::: Given entries :::
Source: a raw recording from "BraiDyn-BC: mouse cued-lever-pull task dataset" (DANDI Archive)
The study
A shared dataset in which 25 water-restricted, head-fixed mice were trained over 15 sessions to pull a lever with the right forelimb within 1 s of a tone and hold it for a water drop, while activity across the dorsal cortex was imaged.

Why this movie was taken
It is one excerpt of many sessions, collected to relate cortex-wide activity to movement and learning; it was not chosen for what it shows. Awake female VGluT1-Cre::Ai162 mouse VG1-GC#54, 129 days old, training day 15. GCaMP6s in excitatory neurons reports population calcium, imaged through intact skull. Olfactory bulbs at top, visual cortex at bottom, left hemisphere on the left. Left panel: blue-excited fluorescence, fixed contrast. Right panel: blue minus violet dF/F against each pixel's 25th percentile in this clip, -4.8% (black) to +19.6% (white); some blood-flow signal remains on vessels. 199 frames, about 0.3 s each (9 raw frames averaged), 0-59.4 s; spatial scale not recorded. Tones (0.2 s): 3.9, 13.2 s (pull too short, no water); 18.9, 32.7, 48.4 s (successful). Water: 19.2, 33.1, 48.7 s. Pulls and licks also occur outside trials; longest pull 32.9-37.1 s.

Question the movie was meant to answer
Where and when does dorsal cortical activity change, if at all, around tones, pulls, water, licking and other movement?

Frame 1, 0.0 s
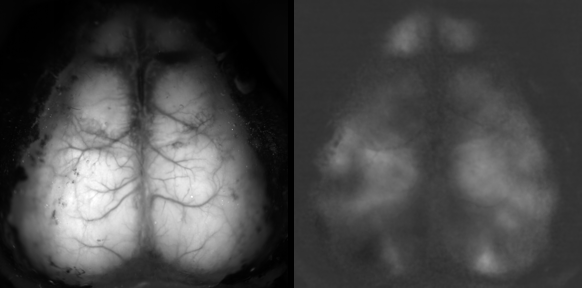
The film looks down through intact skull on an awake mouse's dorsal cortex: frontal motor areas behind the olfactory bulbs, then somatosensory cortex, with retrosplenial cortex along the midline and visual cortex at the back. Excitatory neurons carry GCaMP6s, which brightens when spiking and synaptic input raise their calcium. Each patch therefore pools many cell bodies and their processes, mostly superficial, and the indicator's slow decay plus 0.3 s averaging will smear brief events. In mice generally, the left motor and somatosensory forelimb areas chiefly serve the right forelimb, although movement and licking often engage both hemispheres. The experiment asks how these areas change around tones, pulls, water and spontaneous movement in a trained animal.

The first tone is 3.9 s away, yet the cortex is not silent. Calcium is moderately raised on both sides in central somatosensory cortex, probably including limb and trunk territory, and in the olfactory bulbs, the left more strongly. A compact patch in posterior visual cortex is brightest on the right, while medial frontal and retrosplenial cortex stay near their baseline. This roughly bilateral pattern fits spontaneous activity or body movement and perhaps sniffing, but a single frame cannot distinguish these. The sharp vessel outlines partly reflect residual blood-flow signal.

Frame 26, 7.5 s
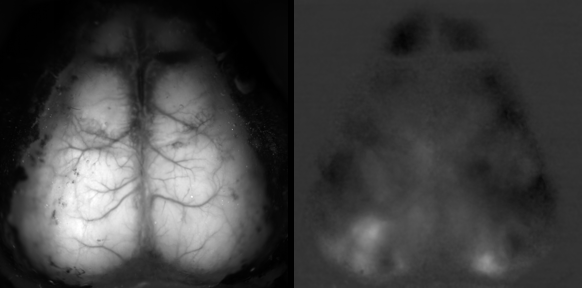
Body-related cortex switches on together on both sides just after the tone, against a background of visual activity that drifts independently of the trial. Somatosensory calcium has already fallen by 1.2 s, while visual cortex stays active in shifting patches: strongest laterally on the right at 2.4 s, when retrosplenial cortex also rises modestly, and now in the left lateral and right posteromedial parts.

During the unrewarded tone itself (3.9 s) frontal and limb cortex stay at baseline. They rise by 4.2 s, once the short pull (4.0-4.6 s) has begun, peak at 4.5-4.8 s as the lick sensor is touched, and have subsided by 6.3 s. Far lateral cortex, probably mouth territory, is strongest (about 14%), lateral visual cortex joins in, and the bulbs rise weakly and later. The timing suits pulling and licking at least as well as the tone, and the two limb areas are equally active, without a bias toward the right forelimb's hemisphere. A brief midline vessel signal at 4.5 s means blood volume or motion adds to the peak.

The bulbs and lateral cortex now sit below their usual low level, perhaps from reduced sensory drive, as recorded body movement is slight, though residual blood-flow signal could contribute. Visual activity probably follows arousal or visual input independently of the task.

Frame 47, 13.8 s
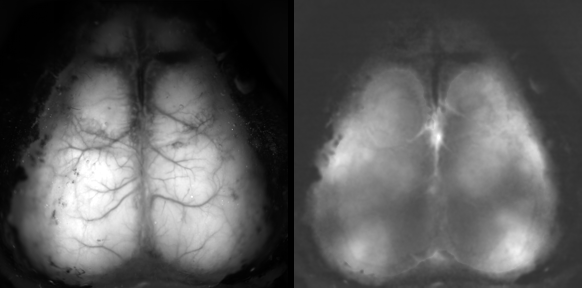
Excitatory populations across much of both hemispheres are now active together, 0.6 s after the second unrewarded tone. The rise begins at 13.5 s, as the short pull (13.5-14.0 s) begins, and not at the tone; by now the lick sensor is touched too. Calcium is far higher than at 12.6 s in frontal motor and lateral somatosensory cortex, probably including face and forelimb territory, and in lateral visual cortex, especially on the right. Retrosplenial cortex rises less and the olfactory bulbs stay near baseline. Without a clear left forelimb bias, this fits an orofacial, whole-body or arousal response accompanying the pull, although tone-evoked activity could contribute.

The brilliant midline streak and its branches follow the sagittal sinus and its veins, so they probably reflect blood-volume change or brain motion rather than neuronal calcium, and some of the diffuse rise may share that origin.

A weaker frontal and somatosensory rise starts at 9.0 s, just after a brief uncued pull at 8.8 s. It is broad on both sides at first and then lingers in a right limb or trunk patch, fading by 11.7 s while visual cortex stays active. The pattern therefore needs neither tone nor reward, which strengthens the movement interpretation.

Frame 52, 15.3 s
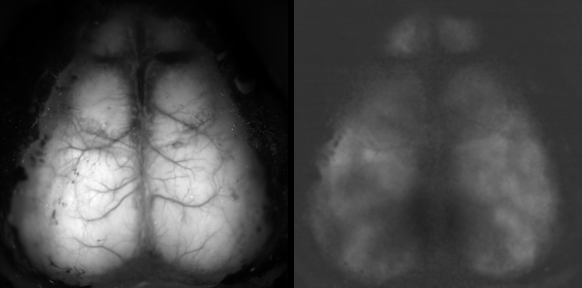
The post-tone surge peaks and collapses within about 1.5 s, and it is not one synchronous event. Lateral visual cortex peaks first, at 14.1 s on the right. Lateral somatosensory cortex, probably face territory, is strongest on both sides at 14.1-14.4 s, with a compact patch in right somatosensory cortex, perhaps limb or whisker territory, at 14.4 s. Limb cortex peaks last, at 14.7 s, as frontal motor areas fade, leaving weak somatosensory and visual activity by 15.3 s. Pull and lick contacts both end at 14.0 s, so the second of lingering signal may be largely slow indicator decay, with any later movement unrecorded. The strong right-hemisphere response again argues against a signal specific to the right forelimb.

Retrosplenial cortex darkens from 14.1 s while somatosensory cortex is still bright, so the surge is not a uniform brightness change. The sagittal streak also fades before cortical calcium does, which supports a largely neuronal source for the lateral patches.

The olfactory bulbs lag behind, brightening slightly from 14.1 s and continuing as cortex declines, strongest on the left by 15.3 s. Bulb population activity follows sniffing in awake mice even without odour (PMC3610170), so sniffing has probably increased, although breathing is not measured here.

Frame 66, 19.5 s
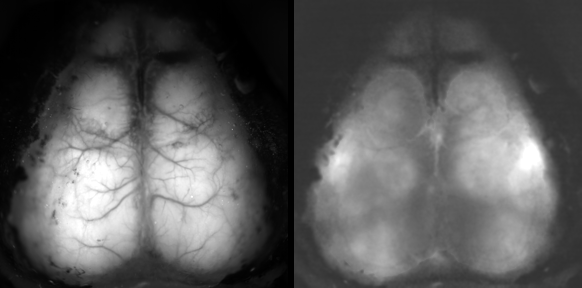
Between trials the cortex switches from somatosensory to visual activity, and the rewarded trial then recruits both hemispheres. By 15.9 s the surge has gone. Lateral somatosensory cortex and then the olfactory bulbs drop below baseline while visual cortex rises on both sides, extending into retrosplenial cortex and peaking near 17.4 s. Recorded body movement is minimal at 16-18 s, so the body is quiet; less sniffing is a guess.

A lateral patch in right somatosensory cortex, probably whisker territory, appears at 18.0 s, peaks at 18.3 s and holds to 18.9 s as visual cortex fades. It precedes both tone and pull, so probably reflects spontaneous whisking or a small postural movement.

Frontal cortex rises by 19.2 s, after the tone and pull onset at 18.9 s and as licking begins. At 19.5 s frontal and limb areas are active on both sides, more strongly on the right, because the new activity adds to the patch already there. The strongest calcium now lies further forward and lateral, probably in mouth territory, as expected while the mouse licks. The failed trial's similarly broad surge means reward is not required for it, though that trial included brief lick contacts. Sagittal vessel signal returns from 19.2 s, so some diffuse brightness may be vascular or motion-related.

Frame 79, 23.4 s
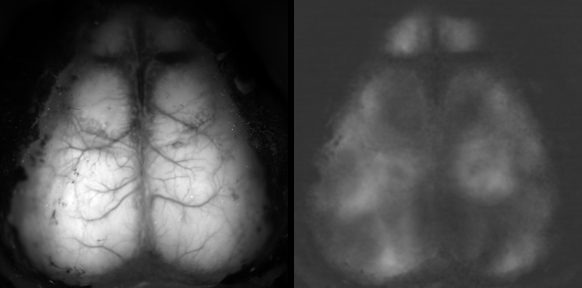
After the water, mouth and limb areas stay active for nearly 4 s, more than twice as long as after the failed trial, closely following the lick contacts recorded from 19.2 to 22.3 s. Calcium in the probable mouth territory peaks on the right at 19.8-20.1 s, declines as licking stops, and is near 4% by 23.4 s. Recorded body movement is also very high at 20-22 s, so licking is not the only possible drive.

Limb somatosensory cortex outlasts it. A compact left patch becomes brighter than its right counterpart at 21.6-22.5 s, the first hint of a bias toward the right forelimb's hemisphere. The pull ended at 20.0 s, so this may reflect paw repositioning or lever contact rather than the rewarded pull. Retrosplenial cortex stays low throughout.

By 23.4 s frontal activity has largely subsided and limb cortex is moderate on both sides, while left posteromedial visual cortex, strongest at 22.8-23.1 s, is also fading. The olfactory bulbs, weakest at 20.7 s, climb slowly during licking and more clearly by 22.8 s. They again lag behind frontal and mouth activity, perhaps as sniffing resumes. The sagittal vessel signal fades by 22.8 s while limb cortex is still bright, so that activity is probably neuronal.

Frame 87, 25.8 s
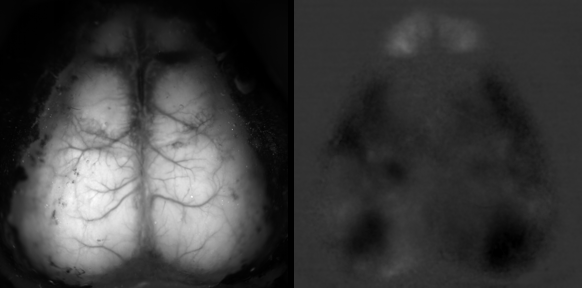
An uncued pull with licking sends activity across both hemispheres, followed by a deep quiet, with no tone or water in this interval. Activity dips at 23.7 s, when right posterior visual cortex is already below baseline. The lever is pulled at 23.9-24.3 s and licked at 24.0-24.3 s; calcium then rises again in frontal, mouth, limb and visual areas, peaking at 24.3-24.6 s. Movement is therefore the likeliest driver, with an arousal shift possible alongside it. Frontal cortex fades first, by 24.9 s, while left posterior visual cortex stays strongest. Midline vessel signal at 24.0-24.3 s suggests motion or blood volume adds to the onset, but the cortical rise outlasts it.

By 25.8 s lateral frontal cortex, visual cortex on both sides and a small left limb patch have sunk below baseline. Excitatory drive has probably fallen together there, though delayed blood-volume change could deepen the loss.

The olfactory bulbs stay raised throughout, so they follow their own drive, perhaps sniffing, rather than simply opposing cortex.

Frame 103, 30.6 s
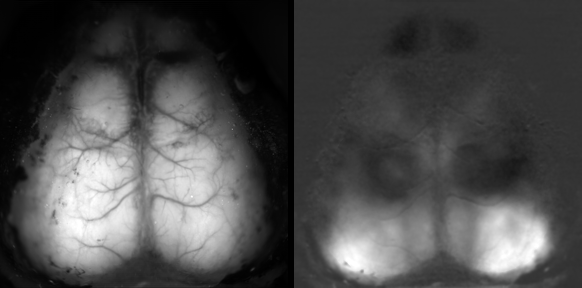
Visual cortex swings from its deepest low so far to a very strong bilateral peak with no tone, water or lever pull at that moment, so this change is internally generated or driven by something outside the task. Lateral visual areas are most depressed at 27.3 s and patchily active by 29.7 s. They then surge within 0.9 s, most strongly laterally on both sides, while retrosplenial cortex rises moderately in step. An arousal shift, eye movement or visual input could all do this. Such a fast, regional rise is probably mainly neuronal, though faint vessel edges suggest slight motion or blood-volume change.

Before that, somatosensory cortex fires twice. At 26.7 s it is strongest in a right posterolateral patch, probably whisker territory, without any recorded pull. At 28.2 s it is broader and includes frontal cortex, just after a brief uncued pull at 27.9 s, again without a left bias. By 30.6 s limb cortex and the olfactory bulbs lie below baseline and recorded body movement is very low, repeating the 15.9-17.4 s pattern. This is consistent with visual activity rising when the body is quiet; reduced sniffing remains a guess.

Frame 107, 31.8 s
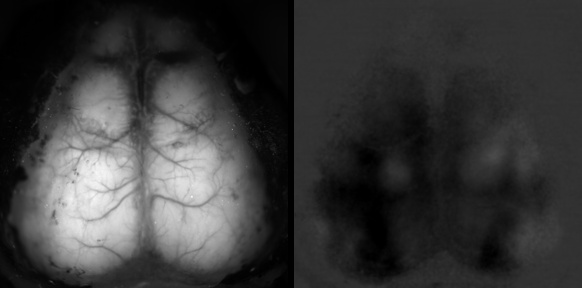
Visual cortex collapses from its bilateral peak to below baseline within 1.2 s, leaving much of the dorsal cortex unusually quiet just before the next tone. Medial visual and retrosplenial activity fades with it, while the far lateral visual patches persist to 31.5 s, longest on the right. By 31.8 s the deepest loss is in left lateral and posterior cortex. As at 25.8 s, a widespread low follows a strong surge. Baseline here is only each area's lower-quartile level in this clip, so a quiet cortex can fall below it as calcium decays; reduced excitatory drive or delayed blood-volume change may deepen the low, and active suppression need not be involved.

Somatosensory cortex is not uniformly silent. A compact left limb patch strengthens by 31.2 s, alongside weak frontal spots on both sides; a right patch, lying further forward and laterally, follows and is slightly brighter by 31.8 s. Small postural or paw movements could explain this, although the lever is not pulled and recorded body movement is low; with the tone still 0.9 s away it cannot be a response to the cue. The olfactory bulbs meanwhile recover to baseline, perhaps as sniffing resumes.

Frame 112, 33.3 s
:::
* [Your assignment]: Could you please retype the lines from the start of the data through the line with "Frame 1, 0.0 s", both included, and nothing else?

* [Written response]:
Source: a raw recording from "BraiDyn-BC: mouse cued-lever-pull task dataset" (DANDI Archive)
The study
A shared dataset in which 25 water-restricted, head-fixed mice were trained over 15 sessions to pull a lever with the right forelimb within 1 s of a tone and hold it for a water drop, while activity across the dorsal cortex was imaged.

Why this movie was taken
It is one excerpt of many sessions, collected to relate cortex-wide activity to movement and learning; it was not chosen for what it shows. Awake female VGluT1-Cre::Ai162 mouse VG1-GC#54, 129 days old, training day 15. GCaMP6s in excitatory neurons reports population calcium, imaged through intact skull. Olfactory bulbs at top, visual cortex at bottom, left hemisphere on the left. Left panel: blue-excited fluorescence, fixed contrast. Right panel: blue minus violet dF/F against each pixel's 25th percentile in this clip, -4.8% (black) to +19.6% (white); some blood-flow signal remains on vessels. 199 frames, about 0.3 s each (9 raw frames averaged), 0-59.4 s; spatial scale not recorded. Tones (0.2 s): 3.9, 13.2 s (pull too short, no water); 18.9, 32.7, 48.4 s (successful). Water: 19.2, 33.1, 48.7 s. Pulls and licks also occur outside trials; longest pull 32.9-37.1 s.

Question the movie was meant to answer
Where and when does dorsal cortical activity change, if at all, around tones, pulls, water, licking and other movement?

Frame 1, 0.0 s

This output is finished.